A jubilant Dubai hopes that hosting the world’s five-yearly trade fair in 2020 will draw new investment to an economy still recovering from a debt crisis that required a bailout by Abu Dhabi.
The United Arab Emirates city state saw off competition from Brazil, Russia and Turkey on Wednesday to win the right to host Expo 2020.
It expects the prize will give a welcome boost to an already reviving tourism- and property-based economy.
The government projects the six-month fair will stimulate 25 billion dirhams ($A8 billion) in additional investment and 277,000 new jobs.
It forecasts a boost to gross domestic product of more than 140 billion dirhams, equivalent to around 44 per cent of the 2012 total.

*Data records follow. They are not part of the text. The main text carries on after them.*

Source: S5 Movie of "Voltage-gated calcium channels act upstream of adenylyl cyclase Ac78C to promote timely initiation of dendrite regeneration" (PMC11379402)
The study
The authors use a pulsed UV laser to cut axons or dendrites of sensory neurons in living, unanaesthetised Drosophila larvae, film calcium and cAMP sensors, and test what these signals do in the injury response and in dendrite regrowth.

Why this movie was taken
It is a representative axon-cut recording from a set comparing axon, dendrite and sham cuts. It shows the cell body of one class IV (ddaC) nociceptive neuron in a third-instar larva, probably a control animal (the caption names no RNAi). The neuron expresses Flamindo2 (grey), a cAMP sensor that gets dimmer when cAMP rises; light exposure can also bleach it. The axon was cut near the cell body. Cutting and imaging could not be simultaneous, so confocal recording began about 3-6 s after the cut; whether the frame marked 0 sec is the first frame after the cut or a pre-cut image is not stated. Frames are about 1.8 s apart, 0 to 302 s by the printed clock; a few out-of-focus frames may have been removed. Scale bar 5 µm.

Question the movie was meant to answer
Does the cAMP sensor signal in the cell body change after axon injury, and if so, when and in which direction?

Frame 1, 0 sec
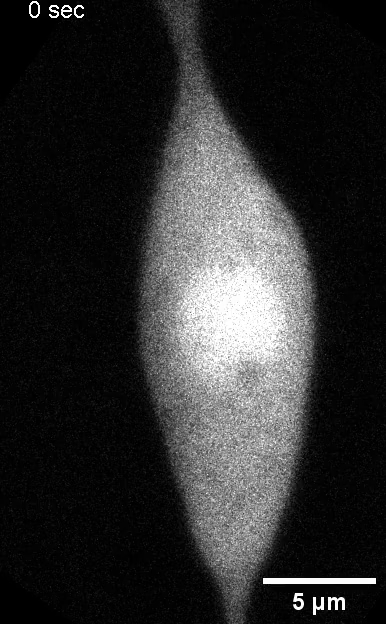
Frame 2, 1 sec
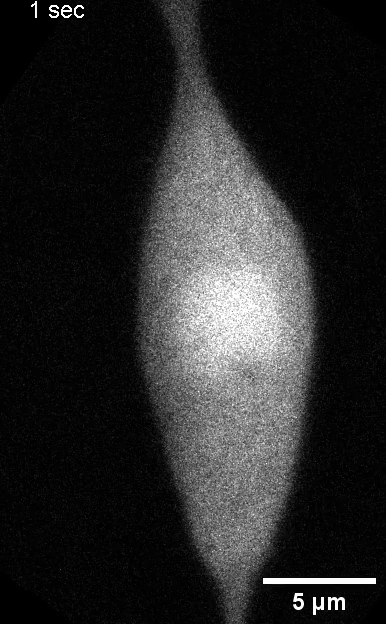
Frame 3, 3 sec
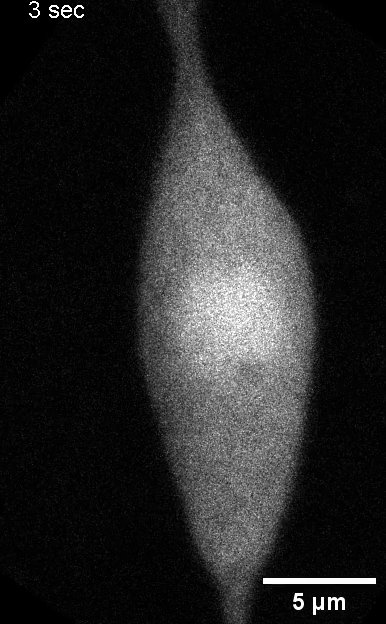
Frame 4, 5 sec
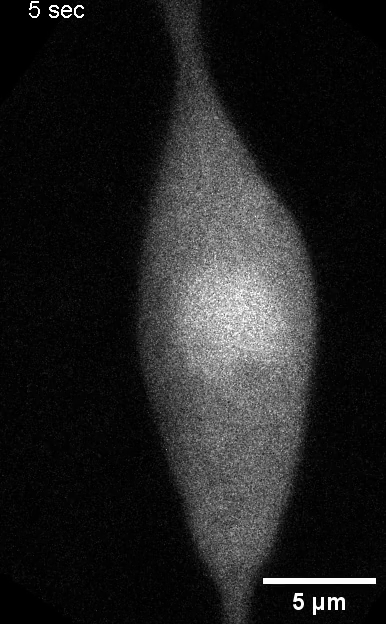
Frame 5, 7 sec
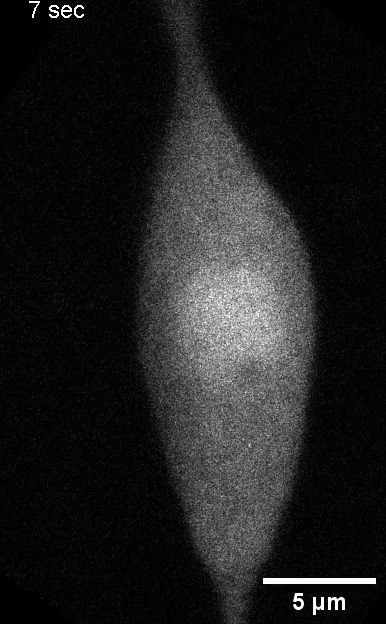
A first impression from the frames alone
Fast Flamindo2 loss that reverses under continued imaging, as expected for a transient cAMP rise in the soma. Seen: the soma loses about 60% of its signal in about 20 s, reaches about a third of the start value near 75-95 s, then climbs to about 59% while imaging continues and with no swelling or blebbing. Established: Flamindo2 dims when cAMP rises, and irreversible bleaching cannot brighten it. Inference: reversible photodimming under constant illumination should settle at a steady level and not recover later, so the reversal also weakens that explanation, provided laser power was constant. Early cyclase activation followed by phosphodiesterase clearance fits best. A pH transient or a light response of this photosensitive nociceptor that adapts remains possible.

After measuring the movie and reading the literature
Cut axon: cAMP sensor dims, then partly recovers
In this one fly sensory neuron filmed after its axon was cut, the cAMP sensor loses two thirds of its first-frame light within about 75 seconds and regains about 40% of that loss by five minutes, a course the source paper already reports and plots as a transient cAMP signal.

After the axon of this nociceptive neuron is cut, the cAMP sensor in its cell body dims and then partly recovers. In this one cell (1 of 1 axon-cut movie) the signal falls to 0.43 of the first frame by about 20 s, bottoms at 0.33 near 76 s, and returns to about 0.61 by 302 s, regaining some 40% of the fall. Cytoplasm, probable nucleus, both ends of the soma and the summed light all follow this course. Focus shifts cause small steps and a stall, but not the gradual gain, which is about ninety times frame noise. The first frame lies on the later decay, so it is probably already post-cut and the true loss is larger.

A dip and recovery also occurs in the control dendrite-cut movie (S4) and is absent in the dendrite-cut movie with Ac78C knocked down (S6). No sham or second axon-cut movie is supplied.

The source paper reports this very result. Its axon-cut mean (n=10) dips to about 0.35 of pre-cut and climbs to about 0.5, meeting the sham mean (n=5), which bleaches without recovery. The text cites this movie and argues from depth and recovery, as the first reader did. Not every cell agrees: about 2 of 10 axon-cut minima, read by eye, lie above all sham cells.

What is seen is a reversible loss of sensor light. That it is cAMP is inferred. I put a transient cAMP rise over bleaching at about 75%, chiefly because the same sensor's dendrite-cut dip requires a cyclase. After axon cuts that test came out against the simple extension: Ac78C and calcium-channel knockdown leave the response unchanged, and the authors say the axon-cut cyclase is unknown. Phosphodiesterase clearance was not tested.

The main rival is acidification following calcium entry. Flamindo2 is pH sensitive, axon cutting raises calcium, and soft sham cuts do not (n=10), so sham cannot exclude it. Known acid shifts in fly motor boutons are only about 0.1 unit and last seconds, which makes a pure pH account unlikely. A cAMP-insensitive sensor after axon cut would settle it.

The observation is correct and the reading reasonable, but both are already a main published result, so interest is low. What remains is a missing specificity control for axon cuts.

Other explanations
1. Transient acidification after calcium entry dimming a pH-sensitive citrine sensor: about 15% as main cause after axon cut, and possible as a contribution. For: its makers say Flamindo2 suffers from pH sensitivity; calcium rises after axon cut (S2, 1 cell, peak 12.6-fold; mean about 4.8-fold, n=14); soft sham gives no calcium rise (n=10), so sham cannot exclude this; the axon dip resists cyclase and VGCC knockdown, as axon-cut calcium resists VGCC knockdown. Against: bouton acidification in fly larvae is about 0.1 pH with recovery time constant about 11 s, small and brief for this fall; and the dendrite-cut dip needs Ac78C. I did not find calcium measured in Ac78C RNAi neurons, so that last point is not fully separated from calcium.
2. Bleaching, photoswitching or sensor replacement: about 4%. Explains much of the fall (sham also loses about half by 300 s) but not the recovery, absent in mean sham traces and S6.
3. Focus, display or laser-power artefact: about 3%. Focus shifts make small steps only; no laser-power log exists to check.
4. Adapting light response of the nociceptor: about 3%. Mean sham, with UV aimed within microns of the soma, shows no recovery.

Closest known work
Nearest: PMC11379402 (source, opened): same movie, same curve, same cAMP reading, with sham controls; it differs only in normalising to a pre-cut image. Nothing in the observation is left as new; what is left is an untested pH alternative for axon cuts.
PMC4069001 (opened): Flamindo2 falls to 25% with cAMP, remains pH sensitive; states that a mutant, Flamindo R279E, served as pH control in earlier work. No injury.
PMC4896747 (opened, passages): PKA upstream of Wnd/DLK in injured fly axons; no live cAMP trace in the passages read.
PMC4282566 (opened, passages): calcium-linked acidification and recovery in fly larval boutons; basis of the pH rival.
PMC3264548 (not opened, search entry): calcium waves within seconds of axotomy in fly larvae.
PMC8390926 (not opened, search entry): laser-evoked calcium in class IV neurons.

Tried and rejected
Focus loss, drift, saturation, duplicated frames and swelling as the main cause. Frame 1 as a pre-cut image (lies on the post-cut decay). S4's end value of 1.32 as an overshoot: the Fig 8A control dendrite cell (-50, -71, -46, -36% of pre-cut, i.e. 0.58, 1.08, 1.28 of its first post-cut frame) has nearly the same course, so it follows from a post-cut reference. The two-stage recovery (slow, stall, faster after frame 121) was not pursued: one cell, and the stall coincides with focus shifts. My searches found no earlier live cAMP trace after axotomy; they cover open abstracts only.

Deutsche Bank said Dubai needs some $US43 billion ($A48 billion) to upgrade its infrastructure, the bulk of which would go into expanding hotels and other leisure facilities, with some $US10 billion more for transport infrastructure.
“The successful Expo bid should act as a catalyst to wider investment growth in Dubai, largely aimed at increasing the capacity of the economy,” said Monica Malik, chief economist at EFG Hermes Emirates investment bank.

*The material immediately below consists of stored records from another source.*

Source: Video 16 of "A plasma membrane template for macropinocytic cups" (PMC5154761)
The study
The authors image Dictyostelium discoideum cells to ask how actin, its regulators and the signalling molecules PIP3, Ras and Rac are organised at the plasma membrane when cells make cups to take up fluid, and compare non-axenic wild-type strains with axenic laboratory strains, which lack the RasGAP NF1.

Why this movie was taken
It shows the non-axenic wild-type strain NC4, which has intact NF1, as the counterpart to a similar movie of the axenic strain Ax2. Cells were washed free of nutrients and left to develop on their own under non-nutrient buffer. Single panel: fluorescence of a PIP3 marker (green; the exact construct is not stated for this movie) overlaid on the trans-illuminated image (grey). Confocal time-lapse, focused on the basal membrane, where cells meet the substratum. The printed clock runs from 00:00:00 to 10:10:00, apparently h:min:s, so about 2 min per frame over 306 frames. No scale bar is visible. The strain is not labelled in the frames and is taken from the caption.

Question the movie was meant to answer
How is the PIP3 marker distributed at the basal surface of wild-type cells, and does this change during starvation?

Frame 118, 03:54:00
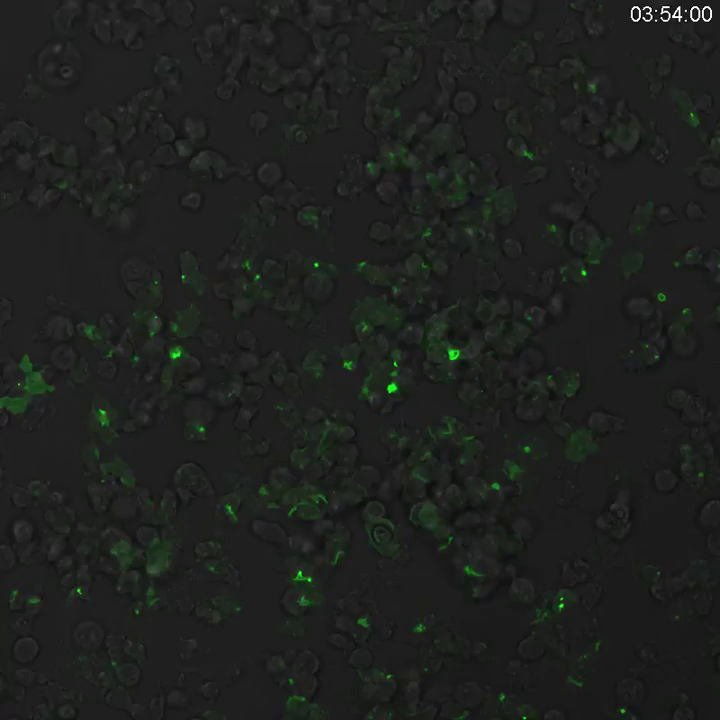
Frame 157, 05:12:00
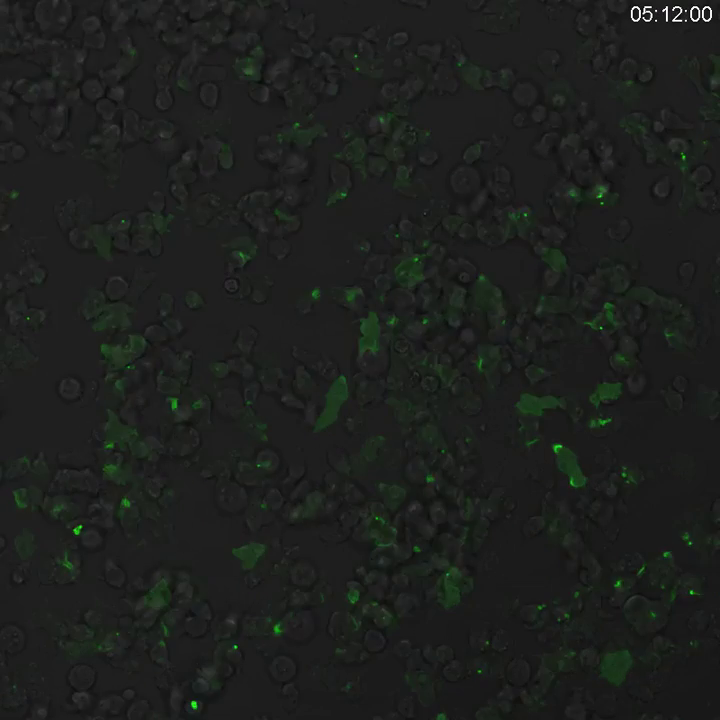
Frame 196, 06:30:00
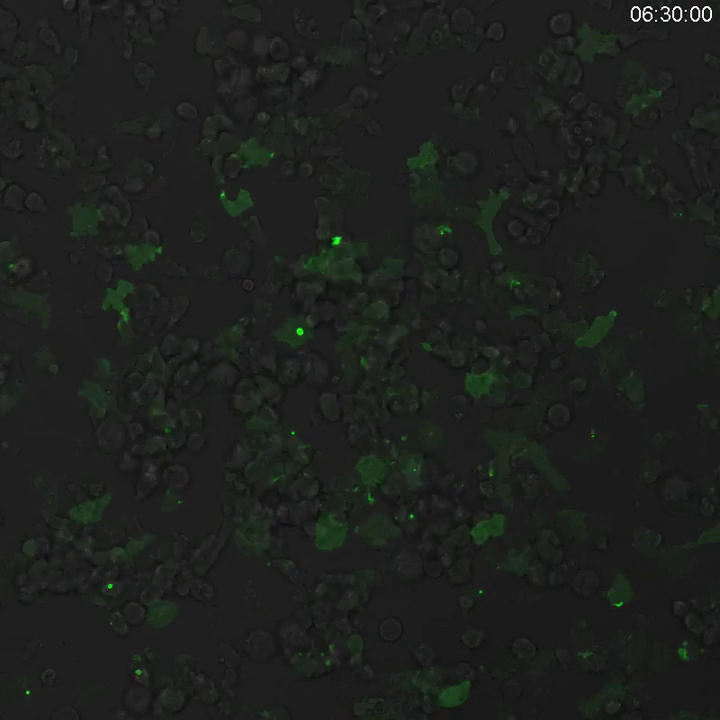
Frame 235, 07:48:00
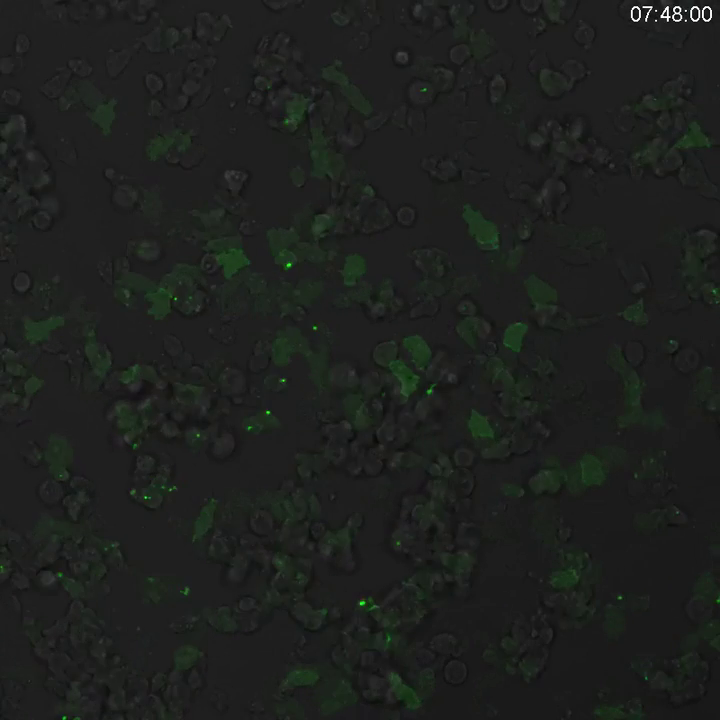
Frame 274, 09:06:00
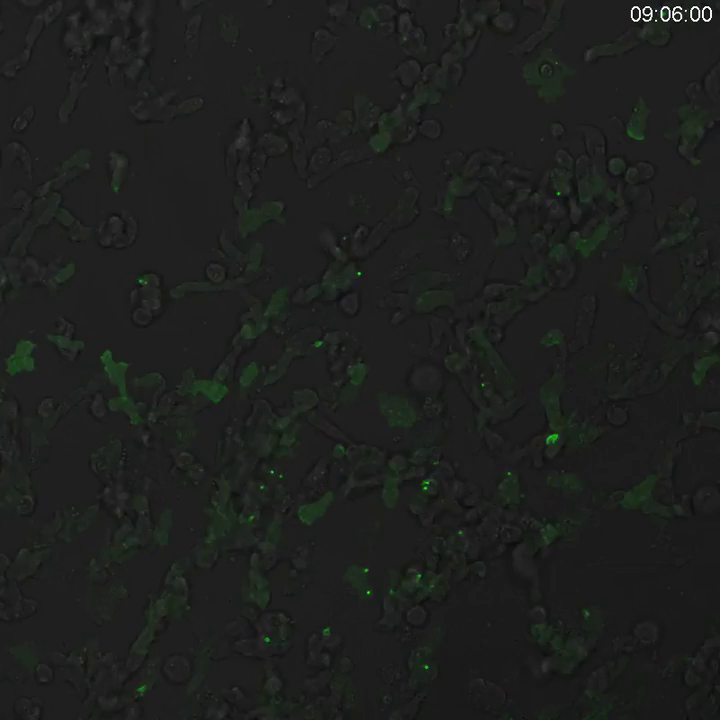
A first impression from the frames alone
Basal PIP3 domains decline hours before streaming, while labelled footprints stay broad. Seen: earlier notes count about 50 bright lines and spots per frame in the first 80 min, about 15 by 6.5 h and about 9 by 7–8 h. Over the same period labelled footprints become flatter and dim only slightly. Branching files become widespread only around 9 h. Known: starved cells take up less fluid after several hours. Inference: starvation shuts down the Ras/PI3-kinase domains themselves before cells visibly polarise into streams, in a strain with intact NF1. Slow focus drift remains the main rival.

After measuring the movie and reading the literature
Wild-type amoebae lose PIP3 spots before streaming
In one movie of starving wild-type amoebae, bright patches of the membrane signal PIP3 stay about equally dense for some four hours, then fall about fivefold by seven to eight hours, before the cells line up into streams, while the cells' flat contact areas stay visible.

The main gap comes first: focus was not shown to be held, and Ras, fluid uptake and replicates are missing. What follows concerns one movie of one field.

Amoebae of the wild-type strain NC4 were washed of food and filmed at their lower surface for ten hours. Early on, labelled cells carry small bright rings, spots and lines of the PIP3 marker at their edges and where cells touch. The first reader said these become rare hours before streaming while flat footprints persist. That holds.

Counting corrects the shape of the decline. In about the first three hours, raw counts fall mainly because less labelled footprint is in view; density stays near 12 domains per 10,000 pixels to frame 120. It then falls to 2.5 in frames 200-239, while footprint area grows by about 40%. Among footprint views of similar brightness and adequate sharpness, those bearing a domain go from 0.75 of 160 to 0.15 of 132. There is a small rebound afterwards, to 0.22 of 125. Brightfield alignment rises only after 8 h, so domains go first and streams come later.

Dimming by the measured 20% leaves density unchanged, and blur that matches late edges removes only about a tenth of domains. All four quadrants decline. Against this, footprint edges soften and brightfield sharpness drops over the same hours. A slow focus shift toward the glass, or real flattening, would also show more footprint and fewer cups above it. Short-term changes do not behave as that rival predicts, but slow changes are uninformative. I leave it at about one in four.

The mechanism is untested. Fewer domains may mean a starvation programme, or simply no bacteria left to engulf, and the 2-min interval cannot tell rarer from shorter-lived. No significant periodic signal ties the fall to cAMP pulses.

The source paper uses this movie to show that large basal waves are absent and plots a time course only for Ax2; Figures 5 and 7 add none for NC4. Ax2 in Video 15 also loses its domains before streams, but normalised to footprint it does so about 1.5 h later, so I withdraw any claim of a common clock. Reduced uptake in starved axenic cells is established, and wild-type cells are reported to shut down feeding when starved. The most relevant paper, Williams and Kay 2018, could not be opened and may already contain this. The finding is best taken as one wild-type example of a known shut-down.

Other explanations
1. The focal plane moves, or cells flatten, toward the glass, so footprints broaden while cups higher up leave the section: about 25%. For: footprint area rises as domains fall; edges soften (sharpness 0.206 to 0.168; gradient 2.4 to 1.5); brightfield sharpness falls and correlates with counts (rho 0.86 overall, 0.71 in frames 136-235, 0.33 after detrending). Against: matched views still lose domains; quadrants fall together; brightfield texture off the labelled cells barely changes (3.0 to 2.8). A test of the rival's prediction that frames with more footprint have fewer domains found the opposite at short time scales (rho +0.31 to +0.39 in about frames 100-238) but nothing at the longest scale (0.13 and -0.11, not significant). Counts scale with area anyway, so this is weak. Slow z-drift is not excluded.

2. In-plane blur: under 5% as sole cause. Blur of 0.7 px leaves 43 of 48 domains in frames 100-135; late frames have 18. Reaching 18 needs sigma 2 and softer edges (0.134) than seen (0.166-0.168).

3. Dimming: about 5% as sole cause. Scaling to 0.8 leaves 32 of 48 domains but shrinks footprint by a third, leaving density near 20 against 5.1 late. It can contribute to the raw fall.

4. Fewer phagocytic cups because leftover bacteria run out: an alternative meaning of a real fall; untested.

5. cAMP pulsing as cause: untested; frame-to-frame change shows no significant periodicity in 5 of 5 windows (p 0.07-0.95).

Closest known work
Nearest opened: PMC10056890 (passages). Starving Ax2 at 6 h take up less fluid by macropinocytosis; it cites Smith et al. 2010 (about 80% suppression starting 1 h into starvation) and Katoh et al. 2007 (about 50% less phagocytosis at 6 h, almost none at 8 h). Same direction; differs in measuring uptake, in axenic cells. What is left as new is only a time course of small PIP3 domains in one NC4 movie.

PMC5154761 (source, opened): rise and fall of basal PIP3 patches in Ax2, large waves; small NC4 domains not followed in time.

PMC4374526 (opened, passages): wild-type DdB shuts down endocytic feeding after overnight axenic incubation, described as part of a starvation response; PH-marker domains at wild-type macropinosomes; no time course to aggregation.

PMC6304742 (opened, passages): patches in starving cells treated as macropinocytic; no decline in the passages read.

PMC5897714, Williams and Kay 2018, 'The physiological regulation of macropinocytosis during Dictyostelium growth and development': not available, title seen in reference lists. It may contain this result. Hao et al. 2024 (title) not opened.

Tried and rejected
Raw counts alone: they mix early loss of footprint with later loss of domains. Dimming and in-plane blur: simulated, rejected as sole causes. Lamp drift: brightfield level oscillates between about 29 and 30.8 but counts do not follow it over the movie (rho 0.07; 0.28 in frames 136-235). Saturation: about 26 saturated pixels per early frame. cAMP-like periodicity: not significant. A shared clock with Ax2, which I had favoured: withdrawn after normalising Ax2 to footprint. First measurement script printed nothing and was rewritten.

Although much of the investment earmarked for the fair was already part of a master development plan, Vision 2020, the win “will add to Dubai’s confidence and fast track implementation”, she said.
GDP growth is now expected to increase to between 5.5 per cent and six per cent in 2014, compared with 4.9 per cent in the first half of this year.

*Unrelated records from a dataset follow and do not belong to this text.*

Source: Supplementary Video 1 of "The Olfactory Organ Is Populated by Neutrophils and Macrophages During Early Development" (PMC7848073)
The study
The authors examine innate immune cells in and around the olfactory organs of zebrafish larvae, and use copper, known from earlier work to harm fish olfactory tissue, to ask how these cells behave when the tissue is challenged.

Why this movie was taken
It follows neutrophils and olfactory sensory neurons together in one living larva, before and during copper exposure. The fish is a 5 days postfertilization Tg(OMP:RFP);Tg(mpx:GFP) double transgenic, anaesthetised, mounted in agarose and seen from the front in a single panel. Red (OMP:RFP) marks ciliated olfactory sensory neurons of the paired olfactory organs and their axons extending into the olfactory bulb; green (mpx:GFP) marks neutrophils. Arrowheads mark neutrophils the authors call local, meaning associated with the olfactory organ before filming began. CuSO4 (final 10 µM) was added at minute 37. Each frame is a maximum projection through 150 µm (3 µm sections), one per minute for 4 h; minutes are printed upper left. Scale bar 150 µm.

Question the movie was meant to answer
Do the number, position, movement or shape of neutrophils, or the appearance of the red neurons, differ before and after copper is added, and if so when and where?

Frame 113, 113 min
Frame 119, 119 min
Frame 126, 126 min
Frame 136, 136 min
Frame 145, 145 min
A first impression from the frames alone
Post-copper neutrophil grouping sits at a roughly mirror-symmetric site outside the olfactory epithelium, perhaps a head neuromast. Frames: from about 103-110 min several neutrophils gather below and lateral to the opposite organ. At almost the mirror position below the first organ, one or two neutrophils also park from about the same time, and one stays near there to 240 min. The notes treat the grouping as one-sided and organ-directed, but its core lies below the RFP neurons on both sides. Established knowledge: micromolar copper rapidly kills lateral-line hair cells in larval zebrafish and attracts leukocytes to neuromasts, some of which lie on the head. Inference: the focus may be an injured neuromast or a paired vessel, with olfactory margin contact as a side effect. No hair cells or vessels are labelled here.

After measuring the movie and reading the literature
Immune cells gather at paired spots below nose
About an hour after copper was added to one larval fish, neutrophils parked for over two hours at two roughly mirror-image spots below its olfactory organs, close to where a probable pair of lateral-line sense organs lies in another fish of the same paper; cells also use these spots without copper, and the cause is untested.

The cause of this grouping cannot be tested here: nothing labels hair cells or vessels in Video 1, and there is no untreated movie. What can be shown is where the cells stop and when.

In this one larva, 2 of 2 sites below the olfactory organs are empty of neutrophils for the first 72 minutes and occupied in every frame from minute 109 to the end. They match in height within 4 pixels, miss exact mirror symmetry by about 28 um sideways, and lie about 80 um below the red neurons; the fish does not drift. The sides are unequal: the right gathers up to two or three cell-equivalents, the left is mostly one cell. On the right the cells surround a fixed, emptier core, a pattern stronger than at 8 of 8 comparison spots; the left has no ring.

Dubai’s economy, which unlike all other Gulf states has no oil revenues to depend on, grew 2.8 per cent in 2010, 3.7 per cent in 2011, and 4.4 per cent in 2012, as its core sectors recovered following the 2008 crisis.
The once-battered property market, which shed more than half of its peak value following the crisis, has bounced into recovery over the past year, and rents have also surged.